Frequently asked questions
Can my executor open a safety deposit box without a court order in Ontario?
It depends on the bank and the box access arrangements made during your lifetime. Some institutions allow an executor to open the box with a death certificate and letters probate (the Certificate of Appointment); others require a court order first if the executor's name is not on the box. Speak with your bank while you are alive to understand their specific process — and consider adding your executor as a co-signatory.
Is a digital or electronic will valid in Ontario?
Ontario's estate legislation has historically required a formal written will with wet-ink signatures and witnesses. There have been temporary provisions allowing remote witnessing in certain circumstances, but the underlying requirement for an original document for probate purposes remains. Do not treat a digital-only document as a substitute for a properly executed paper will. Confirm the current rules with a lawyer.
What happens if no original will is found after I die?
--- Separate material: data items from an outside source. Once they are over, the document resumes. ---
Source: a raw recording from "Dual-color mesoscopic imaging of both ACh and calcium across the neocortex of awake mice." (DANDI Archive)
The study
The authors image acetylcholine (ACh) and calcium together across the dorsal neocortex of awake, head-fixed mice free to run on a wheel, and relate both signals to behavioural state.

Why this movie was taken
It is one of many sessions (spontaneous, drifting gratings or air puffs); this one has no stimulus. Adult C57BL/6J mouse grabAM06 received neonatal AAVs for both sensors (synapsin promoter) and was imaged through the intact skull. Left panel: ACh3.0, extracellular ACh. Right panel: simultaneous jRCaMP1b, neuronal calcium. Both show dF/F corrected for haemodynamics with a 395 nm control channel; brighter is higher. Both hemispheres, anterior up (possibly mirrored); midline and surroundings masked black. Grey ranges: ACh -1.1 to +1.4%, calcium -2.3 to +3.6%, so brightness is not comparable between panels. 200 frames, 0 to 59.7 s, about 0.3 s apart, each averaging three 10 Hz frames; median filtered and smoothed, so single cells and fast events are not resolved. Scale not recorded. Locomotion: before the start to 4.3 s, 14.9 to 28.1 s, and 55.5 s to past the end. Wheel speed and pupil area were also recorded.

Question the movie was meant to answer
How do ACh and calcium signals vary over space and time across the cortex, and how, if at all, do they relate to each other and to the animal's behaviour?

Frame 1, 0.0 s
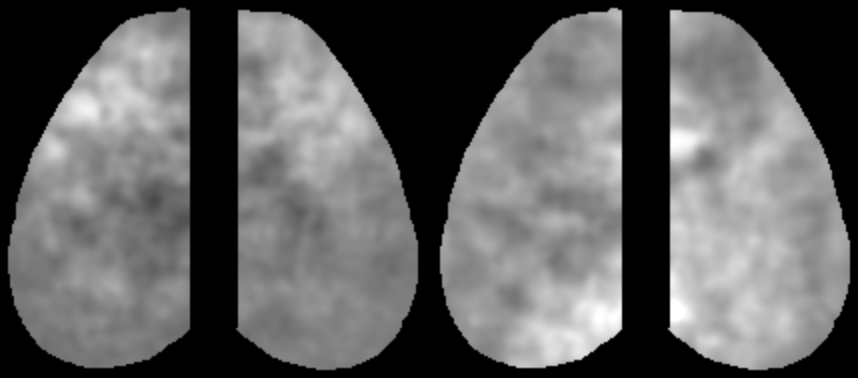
Two coupled systems are being filmed: cortical neurons, whose spiking and synaptic input raise the calcium reported by jRCaMP1b, and the cholinergic axons that bathe them in ACh, reported by ACh3.0 on neuronal membranes. Most of this ACh comes from basal forebrain neurons. In other work their firing rises with arousal and running, and their projections are topographic, so release need not be uniform across cortex. ACh acts through muscarinic and nicotinic receptors on pyramidal cells and interneurons, shifting excitability and desynchronising local activity. With no stimulus here, spontaneous transitions between running and rest test whether the two signals follow behaviour together or separately.

The mouse is already running, so this is mid-bout, not an onset. ACh is raised mainly in frontal and anterolateral cortex of both hemispheres, probably motor areas, while posterior cortex sits near baseline and medial parietal cortex dips lower. Calcium follows a different map: it is highest in posteromedial cortex, probably retrosplenial and medial visual areas, with another focus beside the midline farther forward. The midline foci could include residual signal from large vessels. Cholinergic tone and neuronal activity are therefore spatially mismatched at this moment, though one frame cannot link either to running.

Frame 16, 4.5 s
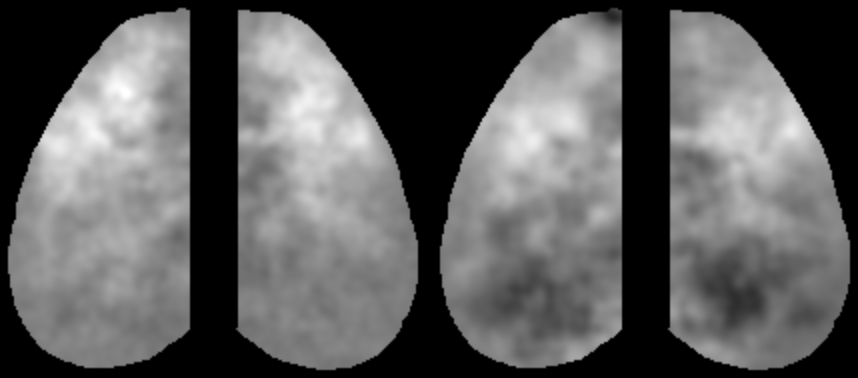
Both systems fluctuate within the running bout, then reorganise together around its end at 4.3 s. Frontal ACh is not held up throughout the run: it fades by about 1.5 s and then hovers around baseline. The posteromedial calcium rise also subsides by 1.5 s but returns at 3.3 s, so posterior neurons stay above baseline through the run while frontal calcium repeatedly dips. ACh starts up again before the mouse has stopped: it rises across cortex at 3.9 s and concentrates by 4.2 to 4.5 s in frontal and anterolateral cortex of both hemispheres, returning to near baseline posteriorly. Neurons in frontal and probably somatomotor cortex become more active from 4.2 s too, whereas calcium falls sharply in posterior, probably visual, cortex on both sides.

The two maps therefore now overlap anteriorly, unlike at the start, but diverge posteriorly. The visual dip may reflect loss of running-related drive, which raises visual activity in other work; the anterior rise could accompany braking, postural or facial movement. Because the ACh rise leads the stop, it fits slowing or the decision to stop better than stillness itself. Basal forebrain input could support the anterior activation, but shared behavioural drive is equally plausible, and one stop cannot separate these from spontaneous fluctuation.

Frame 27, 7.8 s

Ontario law presumes a will that cannot be found was revoked by the testator. The estate is then treated as an intestacy and distributed under the province's succession legislation, which divides assets among spouses and blood relatives in a fixed order. This may or may not match your actual wishes — which is a strong argument for keeping your original will in a known, communicated location.
How do I file a will with the Ontario Superior Court of Justice?
Contact your local Superior Court of Justice courthouse directly to obtain the current procedure and required forms. The process involves submitting the original will in a sealed envelope with identifying information. Fees and administrative steps are set by the court and can change; always verify the current requirements before filing.